Большая подошла и ткнула носом в коричневый.

– Я так и думал, – он застегнул на ней ошейник, подогнав по размеру. – Это, чтобы посмотреть памятник, – он извинялся. – Тебе идёт. Ну, то есть, я хочу сказать… Он красивый, я выбирал.

Он замялся. Никак не вязались у него вместе эти собаки и – ошейники. Но большая помахала хвостом, и у него от сердца отлегло. И тут же его брови поползли вверх – большая продефилировала в коридор в сопровождении подпрыгивающей рядом меньшей.

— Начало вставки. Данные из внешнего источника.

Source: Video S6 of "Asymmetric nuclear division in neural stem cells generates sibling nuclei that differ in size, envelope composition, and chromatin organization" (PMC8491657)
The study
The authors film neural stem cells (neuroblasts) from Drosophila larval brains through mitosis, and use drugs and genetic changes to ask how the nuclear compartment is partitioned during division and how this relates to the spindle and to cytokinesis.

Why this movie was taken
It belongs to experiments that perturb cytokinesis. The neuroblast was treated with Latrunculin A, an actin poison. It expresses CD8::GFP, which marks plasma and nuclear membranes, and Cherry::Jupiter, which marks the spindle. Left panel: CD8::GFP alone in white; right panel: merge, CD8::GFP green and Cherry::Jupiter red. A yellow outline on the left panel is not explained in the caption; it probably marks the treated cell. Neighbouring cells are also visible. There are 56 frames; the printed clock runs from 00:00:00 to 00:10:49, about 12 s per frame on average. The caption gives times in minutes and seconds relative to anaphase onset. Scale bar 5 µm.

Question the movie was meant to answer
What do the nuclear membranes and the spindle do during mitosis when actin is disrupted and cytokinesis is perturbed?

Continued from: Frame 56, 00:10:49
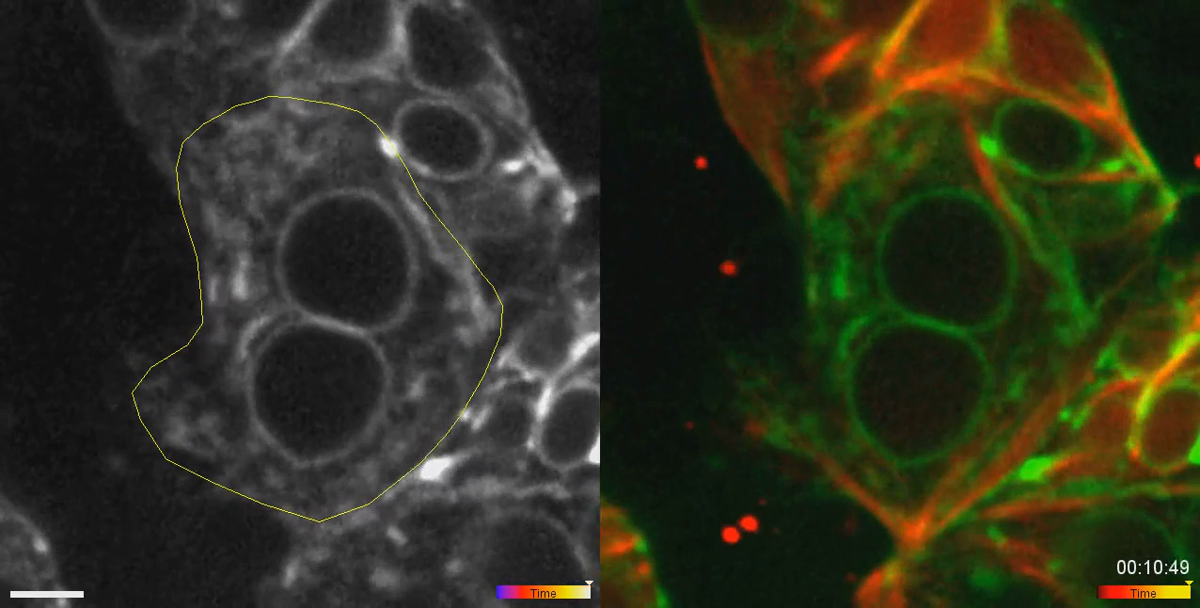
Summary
The neuroblast divides its chromosomes inside a membrane-bounded spindle compartment, which CD8::GFP outlines around the Cherry::Jupiter spindle at 0:00. Through anaphase (0:00-1:56) the compartment lengthens from about 19 to 22 µm and slims at its middle from about 10.5 to 7 µm, while the microtubules gather into a central bundle. Dark caps at both ends probably hold the unlabelled chromatids.

Between about 2:19 and 2:50, membrane appears across the inner face of each cap. This leaves two nuclei and a middle compartment around the shrinking bundle. By 4:26 the bundle has faded to a haze, and by 5:48 the middle compartment looks open to cytoplasm. One of its flanks persists as a sheet that ends curled beside a nucleus, while the rest is lost from view, probably into interphase ER.

The nuclei are equal in size from closure, about 5 µm across, and swell in step to 9-9.5 µm wide, mainly into the space between them, probably through import and membrane addition. They touch by about 9:05 and end flattened together at 10:49, without visible fusion. No furrow passes between them, so the cell appears binucleate.

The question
Under Latrunculin A, the spindle still shortens into a central bundle and disassembles, and the nuclear membranes still elongate, close around two nuclei and let the middle compartment break down. The 2:19-3:05 frames show closure beside each cap, the 4:26-5:48 frames show the middle compartment collapsing, and 10:49 shows two closed nuclei with no plasma membrane between them. An untreated neuroblast of the same study is already furrowed by about 1:40 and has bright CD8::GFP plasma membrane between its daughters by about 4:10.

The movie therefore answers the descriptive question clearly for this cell: nuclear partition does not require visible cytokinesis. It answers the mechanism only partly. Actin and chromatin are unlabelled, one plane can miss membrane links, residual actin could still contribute, and parts of the treated cell's edge carry little CD8::GFP. The marked outline deepens by 2-3 µm in a one-sided notch beside the lobe after 5:48, long after nuclear closure, so it cannot have caused the partition.

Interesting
1. The compartment splits beside each chromatin mass, not at the equator, while its flanks buckle. Chromatin, or loss of microtubules near it, may direct sealing. I am confident about the location, less so about the cause. Label histone and ESCRT-III or a nuclear pore protein, then stabilise or locally cut the central spindle.

2. The sibling nuclei are near-equal from closure to the end, although untreated neuroblast siblings differ already at sealing and then diverge. A shared supply of cytoplasm and ER may equalise growth. Lost polarity could also matter, because Latrunculin A lets the apical protein aPKC spread basally in neuroblasts [PMC6524966]. The equality is clear in this plane; the cause is a guess. Measure volumes in 3D, with import and polarity reporters, in control and treated cells.

3. Microtubules cup both nuclei after division, but the array at the cell tip is the stronger, by roughly 1.4-fold at 5:59-7:09. In untreated neuroblasts one active centrosome stays anchored at the apical cortex while the basal one is inactive in interphase [PMC9485224], so this asymmetry may survive failed cytokinesis. My confidence is low, because neighbours' microtubules overlap both arrays, especially away from the tip. Image centrosome and apical polarity markers together.

Они вообще никогда не выходили из кухни, они в ней жили. Только раз, на его памяти, они прошли дальше в дом – когда он заболел. А теперь? Он встал и пошёл за ними. Выйдя в коридор, он расплылся в улыбке – большая смотрела на себя в большое, в рост, зеркало, усевшись перед ним на пол, словно собиралась провести так с полчаса, не меньше. Меньшая переводила взгляд с морды большей на ошейник, на отражение, снова на ошейник и переминалась с лапы на лапу в нетерпении. Когда большая дала добро, стукнув пару раз хвостом о пол, меньшая сорвалась с места и помчалась обратно в кухню, тявкая и подгоняя его. Он уже, не скрываясь, посмеивался. Теперь обе собаки сидели рядом перед зеркалом и изучали свои отражения.

Вообще, вспомнил он, где-то когда-то он то ли слышал, то ли читал, что животные себя в зеркале не осознают. Они думают, там за стеклом кто угодно, только не они. У него тут была другая картина.